Got that? How many tens of thousands of dollars of taxpayer funds did it take to discover this while not ever once google searching for “reasons climate models are wrong/skill-less/barking fairy failures?
Marvel at the Washington Times sentence construction — this study comes with cows?
The study comes with livestock, notably cows, already targeted by the environmental movement for their prodigious methane production, prompting calls for people to reduce their beef consumption in order to reduce greenhouse-gas emissions.
This news is popular with all vegetarian, childless, dogless, lizard owners:
His study, which found that dogs and cats have a significant impact on carbon emissions as a result of their meat-based diets, met with howls from pet owners and a lukewarm reception even from some environmentalists who also happen to love dogs.
So did the study calculate how many degrees foregoing all dogs in the US would cool the planet by? It doesn’t seem to say…
In his paper published last week, UCLA professor Gregory S. Okin found that meat-eating dogs and cats create the equivalent of 64 million tons of carbon dioxide per year based on the energy consumption required to produce their food, or the same impact as driving 13.6 million cars.
There is great care to package this message as the height of reasonableness as if the people suggesting the climate changing effects of dogs were all amicable flexibility and sense. Readers can find an option that suits their level of penance: everything from not having kids at all down to occasional sweet potato snacks for your 250-pound mastiff. (Remember it’s not the outcome that matters when it comes to the planet, it’s the intent…)

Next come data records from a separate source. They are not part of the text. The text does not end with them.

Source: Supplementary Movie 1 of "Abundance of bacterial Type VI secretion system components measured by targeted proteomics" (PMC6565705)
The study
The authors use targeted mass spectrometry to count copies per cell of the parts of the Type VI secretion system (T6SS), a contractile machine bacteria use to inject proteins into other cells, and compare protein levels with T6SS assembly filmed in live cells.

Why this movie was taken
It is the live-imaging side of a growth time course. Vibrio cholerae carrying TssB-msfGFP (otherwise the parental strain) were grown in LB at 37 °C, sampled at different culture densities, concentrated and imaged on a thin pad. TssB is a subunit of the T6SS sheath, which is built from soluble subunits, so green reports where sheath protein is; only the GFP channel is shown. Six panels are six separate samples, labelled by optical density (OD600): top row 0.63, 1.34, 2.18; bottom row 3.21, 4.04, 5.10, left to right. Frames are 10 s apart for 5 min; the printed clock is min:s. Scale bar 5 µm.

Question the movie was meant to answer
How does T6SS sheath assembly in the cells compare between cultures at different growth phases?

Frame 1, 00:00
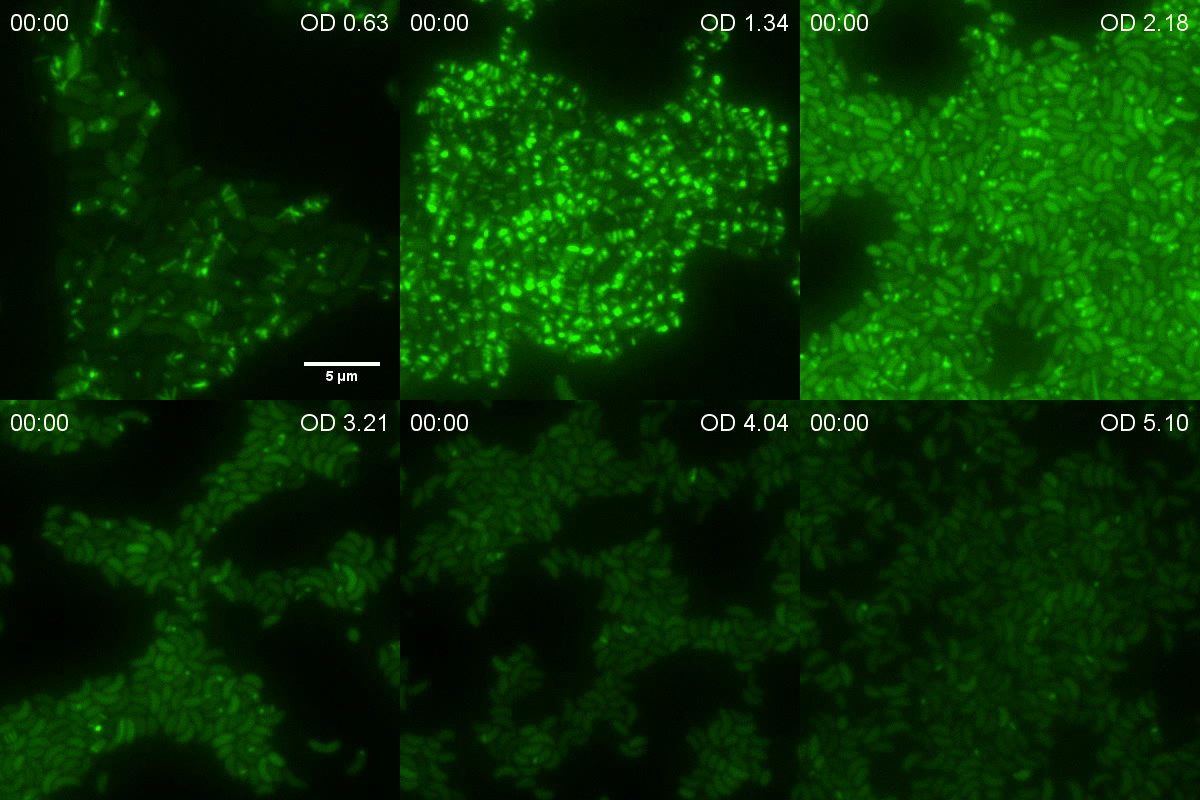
The T6SS in *Vibrio cholerae* is a contractile injector. From other work, a membrane complex anchors a baseplate, from which TssB and TssC polymerise into a long sheath around an Hcp tube with a sharpened tip. Contraction drives tube and tip out of the cell, then the ATPase ClpV dismantles the spent sheath and returns subunits to the cytoplasm. TssB-msfGFP therefore reports two pools: diffuse signal is soluble subunit, while foci and streaks are concentrated sheath. The movie asks how growth phase changes this balance and its turnover.

At OD 0.63, the relatively large cells hold much of their TssB in streaks and foci over a faint cytoplasm. At OD 1.34, assembly looks most extensive, with bright foci and bands, often several per cell. At OD 2.18, the cells still contain abundant TssB, but it is mostly diffuse, with smaller foci in only some cells; sheath subunit supply alone probably does not limit assembly there. From OD 3.21 to 5.10, the smaller cells show a fading soluble pool and only scattered foci, suggesting less TssB per cell, if display scaling is shared.

One frame cannot reliably separate extended from contracted sheaths, or active turnover from static aggregates; the coming frames can test this.

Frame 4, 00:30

“I like dogs and cats, and I’m definitely not recommending that people get rid of their pets or put them on a vegetarian diet, which would be unhealthy,” Mr. Okin said in a statement. “But I do think we should consider all the impacts that pets have so we can have an honest conversation about them. Pets have many benefits but also a huge environmental impact.”
What they are really afraid of, is that the Chinese will get as many pets-per-capita as the US:
“Americans are the largest pet owners in the world, but the tradition of pet ownership in the U.S. has considerable costs,” Mr. Okin said in his Aug. 2 paper, published in PLOS One. “As pet ownership increases in some developing countries, especially China, and trends continue in pet food toward higher content and quality of meat, globally, pet ownership will compound the environmental impacts of human dietary choices.”
It’s only the Earth at stake, so don’t put yourself out too much:
What’s the answer? Mr. Okin suggested making the transition from dogs and cats to smaller animals including hamsters, reptiles, and birds, or herbivores such as horses.
For a moment I had an image of him studying dogs that are bigger than horses.